§ TASK TO COMPLETE
Some of the lines below need repeating. Reproduce exactly those between the lines holding "The cells are mainly" and "Frame 3, 12 h", inclusive.

§ DATA FOR ANALYSIS

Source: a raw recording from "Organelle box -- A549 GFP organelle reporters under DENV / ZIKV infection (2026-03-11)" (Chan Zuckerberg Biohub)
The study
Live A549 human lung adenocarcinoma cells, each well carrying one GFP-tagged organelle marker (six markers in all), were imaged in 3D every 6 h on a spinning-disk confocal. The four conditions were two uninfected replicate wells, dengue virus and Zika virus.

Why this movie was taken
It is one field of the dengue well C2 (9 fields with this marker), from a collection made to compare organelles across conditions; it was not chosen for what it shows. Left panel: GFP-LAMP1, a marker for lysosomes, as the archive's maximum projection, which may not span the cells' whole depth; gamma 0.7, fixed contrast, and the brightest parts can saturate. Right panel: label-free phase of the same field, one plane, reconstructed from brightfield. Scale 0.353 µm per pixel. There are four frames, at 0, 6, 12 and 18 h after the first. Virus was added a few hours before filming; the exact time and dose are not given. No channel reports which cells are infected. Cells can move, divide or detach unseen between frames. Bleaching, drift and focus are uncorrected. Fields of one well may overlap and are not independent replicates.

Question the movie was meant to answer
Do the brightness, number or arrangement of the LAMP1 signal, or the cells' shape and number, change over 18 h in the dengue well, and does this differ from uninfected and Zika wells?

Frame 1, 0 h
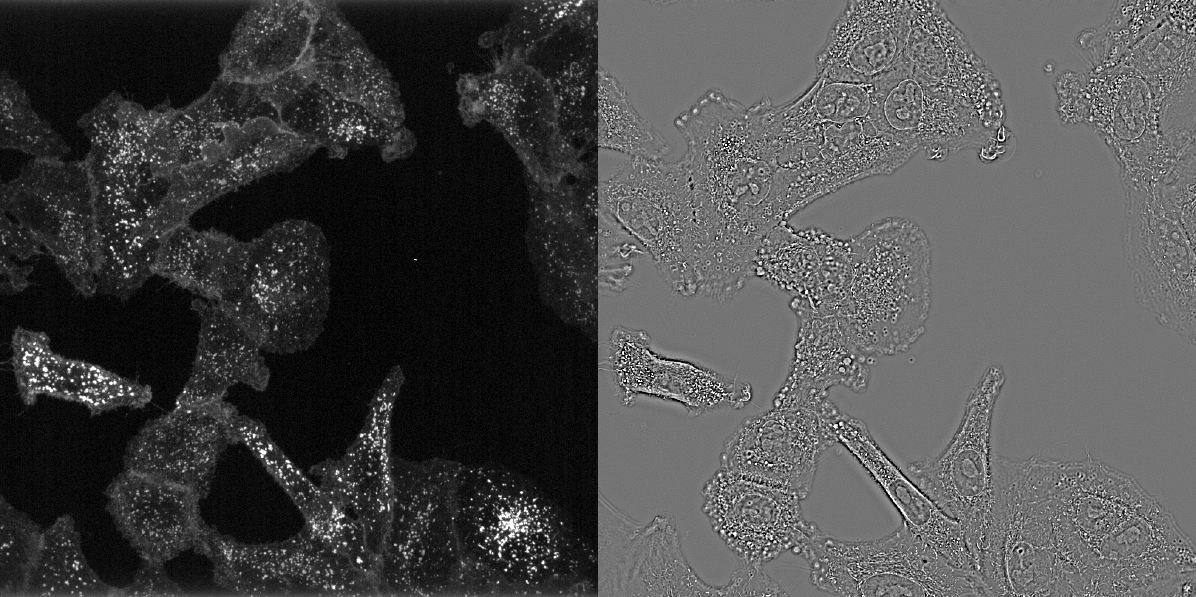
These A549 cells are epithelial-like lung cancer cells growing as islands with open gaps, and GFP-LAMP1 marks the membranes of their late endosomes and lysosomes. These acidic organelles digest endocytosed and autophagic cargo, and motors carry them along microtubules between the perinuclear region and the cell edge. In other work, dengue virus enters by endocytosis, fuses from acidified endosomes, then replicates on ER membranes and alters autophagy. The experiment asks whether that later phase changes lysosome number, brightness or placement, or the cells themselves.

A few hours after virus addition, most cells are still spread and attached, with nuclei and nucleoli clear in phase. Their lysosomes are mostly discrete puncta scattered through the cytoplasm, though one cell in the lower group gathers them in a dense cluster, probably perinuclear. Faint LAMP1 also outlines cell borders, consistent with the fraction that travels via the plasma membrane and which overexpression can enlarge. The isolated elongated cell and the narrow bridging cell hold brighter, larger-looking puncta; uneven reporter expression, or a thicker cell body stacking lysosomes in the projection, could explain this as well as stress could. Some edges carry small knobs, so minor blebbing or retraction is possible. None of these differences identifies an infected cell, so this frame is the baseline.

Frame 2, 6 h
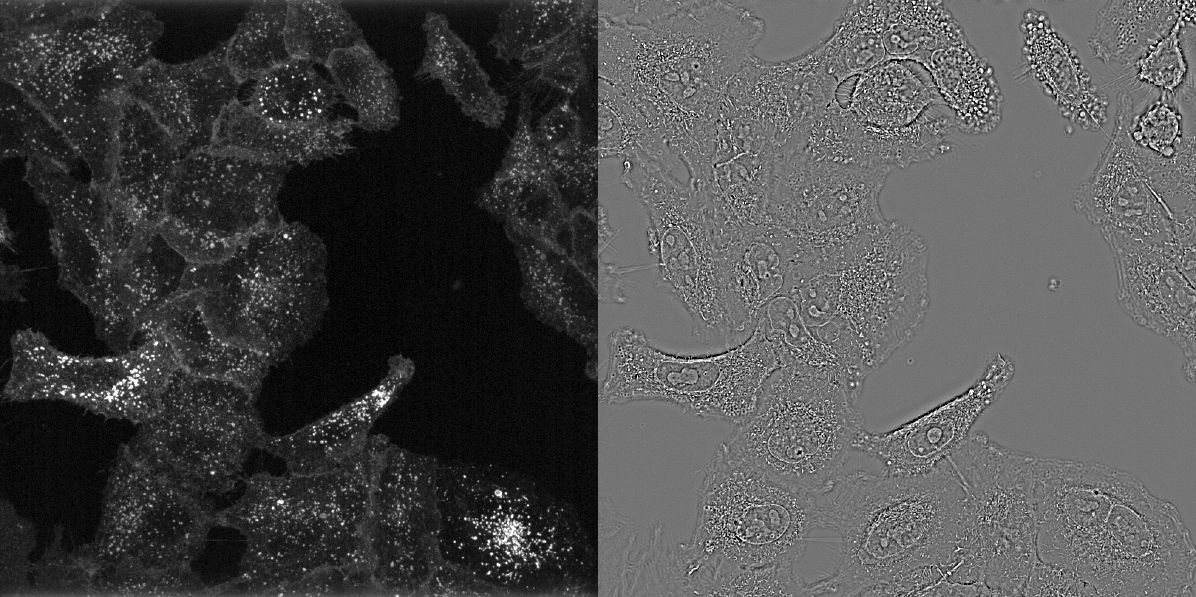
The cells are mainly spreading and migrating: they cover about 73% of the field, up from about 61%, and the upper and middle groups have joined into a more continuous sheet with LAMP1-marked membrane along new contacts, so adhesion remains good. Lysosomes keep their scattered arrangement, but bright puncta thin out from about 35 to 27 per 1000 µm² of cell while the total count per area hardly changes. Flatter cells stacking fewer lysosomes, cell exchange, bleaching or focus could contribute; uninfected and Zika fields fade over the same hours, so dengue need not be involved.

The formerly isolated bright cell, if it is the same one, has spread and reached the island yet keeps bright, large puncta, which favours high reporter expression or lysosome content over thickness alone. The lower cell's dense cluster also persists, suggesting a stable, dynein-biased arrangement rather than a new response. The broad gap-facing cell keeps its lysosomes between nucleus and free edge, as at 0 h.

In the upper group, one cell is thick and rounded, with large lysosomes around a dark centre and thin fibres at its edge, so it may be entering mitosis or retracting. Small rounded, blebbed cells near the right-hand group suggest local stress or detachment, but none of this identifies dengue infection; uninfected fields also contain blebbed, rounded cells.

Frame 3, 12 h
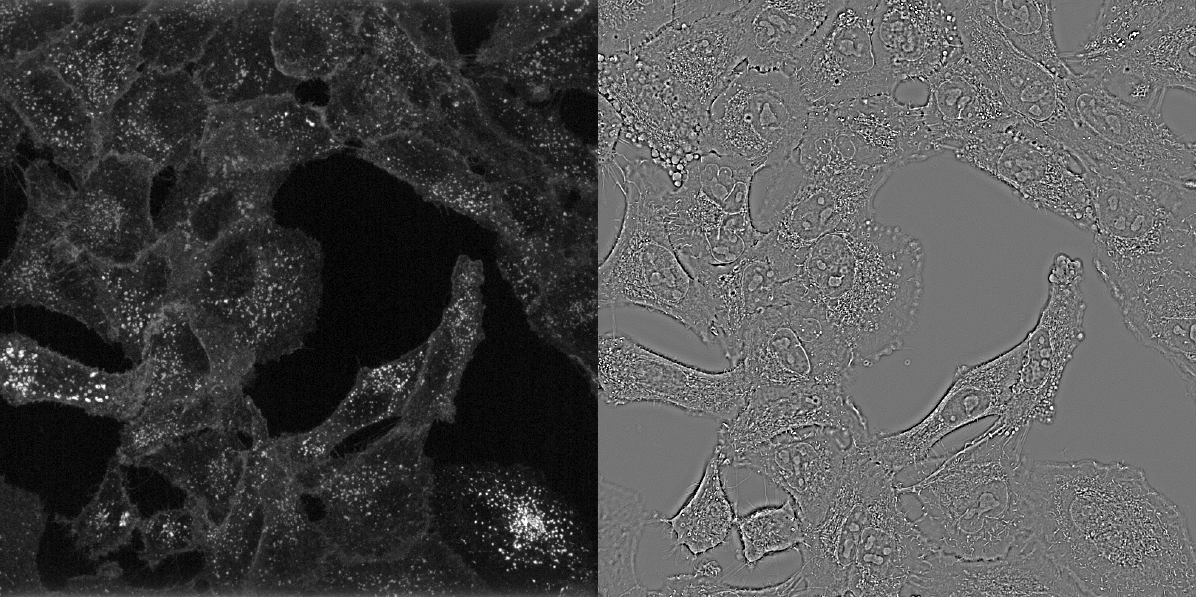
The cells are still mainly migrating and building contacts, and now cover about 81% of the field: the upper and right-hand groups meet across the top of the gap, and more nuclei crowd the upper sheet, through arrivals, division or both. From the lower group, a pair of elongated cells now reaches far into the gap where a single cell protruded at 6 h. The thick cell with large lysosomes and the blebbed cells near the right group are no longer recognisable, so they may have respread, divided or detached. Widespread cell loss is not apparent.

Most lysosomes remain separate puncta, with bright ones scarcer again, as in uninfected fields. The broad cell facing the gap still holds most of its lysosomes between nucleus and free edge, as it did at 0 and 6 h, though the group is a little looser; this looks like a kept polarity more than new outward transport. The lower cell's dense cluster persists for a third frame, with its outer edge still free and its neighbour still touching.

Two small, compact cells joined at a narrow point stand at the lower left, about where one broad, single-nucleus cell lay at 6 h; they are probably its daughters, though the division itself was not seen and retracting cells remain possible. Their lysosomes are crowded by the small cell bodies. Local gaps and beaded edges suggest uneven retraction, but no shared lysosomal response points to dengue.

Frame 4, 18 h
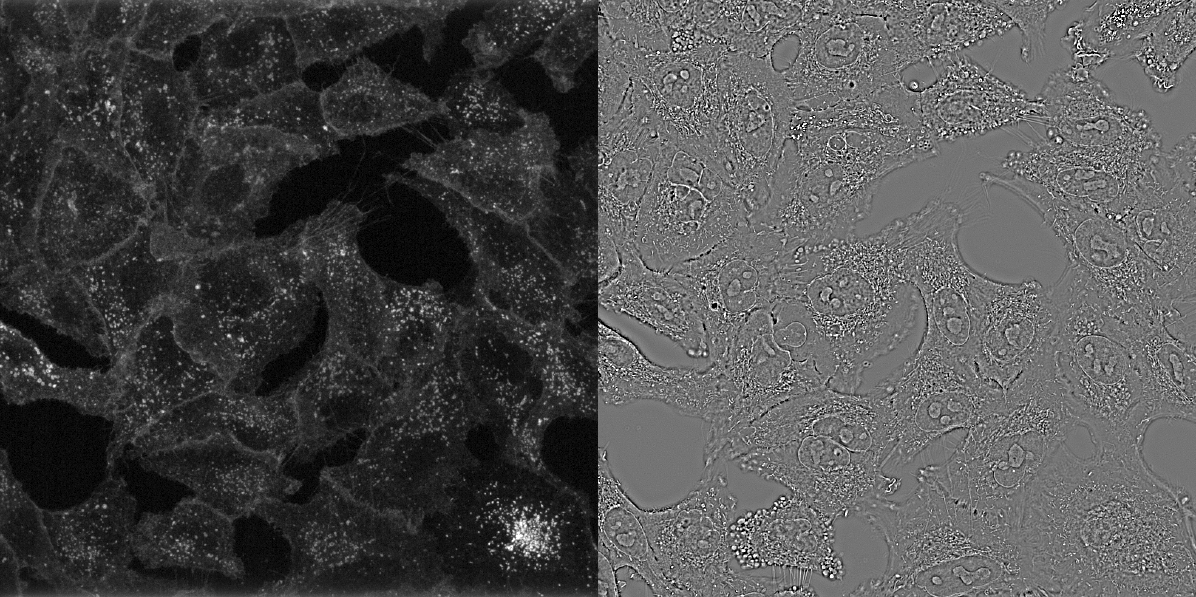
The cells have largely filled the central gap by migrating and spreading from its lower side, and now cover about 90% of the field. The protruding pair seen at 12 h is replaced by a broad bridge of flattened cells that reaches the right-hand group, leaving smaller holes. New openings at the upper right, crossed by thin probable retraction fibres, show that the contacts joined there at 12 h were partly temporary; the cells remain motile rather than settling into a sealed sheet.

Lysosomes remain mostly separate puncta and nearly as dense per cell area as at 0 h, but bright ones have dropped by about half over 18 h. Uninfected and Zika fields fade by similar amounts, so this is not a dengue effect on present evidence. As neighbours close in on the formerly gap-facing cell, its nucleus sits nearer the cell centre and its lysosomes lie around it, so its one-sided arrangement relaxes as the broad free edge is lost. Another cell bordering a hole holds its lysosomes between nucleus and free edge, perhaps reflecting microtubule polarity. The lower cell keeps its dense cluster even though neighbours now cover its formerly free edge, so the cluster probably does not depend on that edge.

Two spread cells stand where the compact pair was, so the pair has probably respread; one has a strongly blebbed margin but no obvious lysosome clustering. Local stress or incomplete spreading is possible, and no net cell loss is visible.

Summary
A549 cells adhere and migrate as a loose epithelial sheet. Their lysosomes digest endocytosed and autophagic cargo, and motors set their position along microtubules. At 0 h the cells formed islands covering about 61% of the field, with LAMP1 mostly in scattered puncta. By 6 h the upper and middle groups had joined. By 12 h the upper sheet met the right-hand group, an elongated pair reached into the gap, and two compact cells, probably daughters, stood where one had been. By 18 h flattened cells bridged the central gap and coverage was about 90%, while contacts at the upper right had reopened. Puncta grew steadily dimmer at nearly constant number per cell area. Thick or blebbed cells came and went, and their fates were not seen. One lower cell kept a dense lysosome cluster in all four frames. Arrivals, division or both raised cell coverage, so the population stayed adherent and motile.

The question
Partly. This field shows no shared lysosome clustering, dispersal or swelling, and no net cell loss. Detected puncta stay near 80 per 1000 µm² of cell, but bright ones fall by about half over 18 h (roughly 35 to 16 per 1000 µm²). Three uninfected fields lose 36–61%, a Zika field 50% and a second dengue field 51%, so the fading is not dengue-specific. Flat cells that stayed in view, such as the clustered one, also faded, so flattening is not the whole cause; bleaching, focus or culture age could be. Cell coverage rose in every field compared, and dense lysosome clusters and blebbed cells also occur without virus. A few fields cannot exclude a small difference, and infected cells are unmarked. Healthy-looking cells do not argue against infection: A549 cells that were all dengue-infected looked like mock cells at 28 h in other work (PMC3966871).

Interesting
The lower cell's cluster lies beside what look like two close nuclei at 0 and 6 h. If the cell is binucleate, paired or amplified centrosomes might gather lysosomes through dynein. Similar clusters in uninfected wells make a viral cause unnecessary. The cluster's persistence is clear; its cause is a guess. Staining centrosomes and microtubules, then inhibiting dynein, would test it.

The broad gap-facing cell held its lysosomes on the free-edge side of its nucleus at 0, 6 and 12 h, then around the nucleus at 18 h once neighbours had closed in. This suggests lysosome placement follows cell polarity, which contact can relax. In other cells Arl8 and kinesin-1 carry lysosomes outward (PMC3240744), but forcing them outward reduced protrusion in one study (PMC13703789), so their role here is open. Confidence is low to moderate, from one cell and sparse frames. Minute-scale tracking with Arl8 or kinesin-1 depletion would test it.

Strongly blebbed cells sat beside well-spread neighbours at 6 and 18 h; the one at 18 h is probably from the pair that was compact at 12 h. This could be local stress, early death, respreading after division or uneven infection. The contrast is fairly certain; the cause is not. Caspase reporters and viral-antigen staining would separate these.

§ RESULT
The cells are mainly spreading and migrating: they cover about 73% of the field, up from about 61%, and the upper and middle groups have joined into a more continuous sheet with LAMP1-marked membrane along new contacts, so adhesion remains good. Lysosomes keep their scattered arrangement, but bright puncta thin out from about 35 to 27 per 1000 µm² of cell while the total count per area hardly changes. Flatter cells stacking fewer lysosomes, cell exchange, bleaching or focus could contribute; uninfected and Zika fields fade over the same hours, so dengue need not be involved.

The formerly isolated bright cell, if it is the same one, has spread and reached the island yet keeps bright, large puncta, which favours high reporter expression or lysosome content over thickness alone. The lower cell's dense cluster also persists, suggesting a stable, dynein-biased arrangement rather than a new response. The broad gap-facing cell keeps its lysosomes between nucleus and free edge, as at 0 h.

In the upper group, one cell is thick and rounded, with large lysosomes around a dark centre and thin fibres at its edge, so it may be entering mitosis or retracting. Small rounded, blebbed cells near the right-hand group suggest local stress or detachment, but none of this identifies dengue infection; uninfected fields also contain blebbed, rounded cells.

Frame 3, 12 h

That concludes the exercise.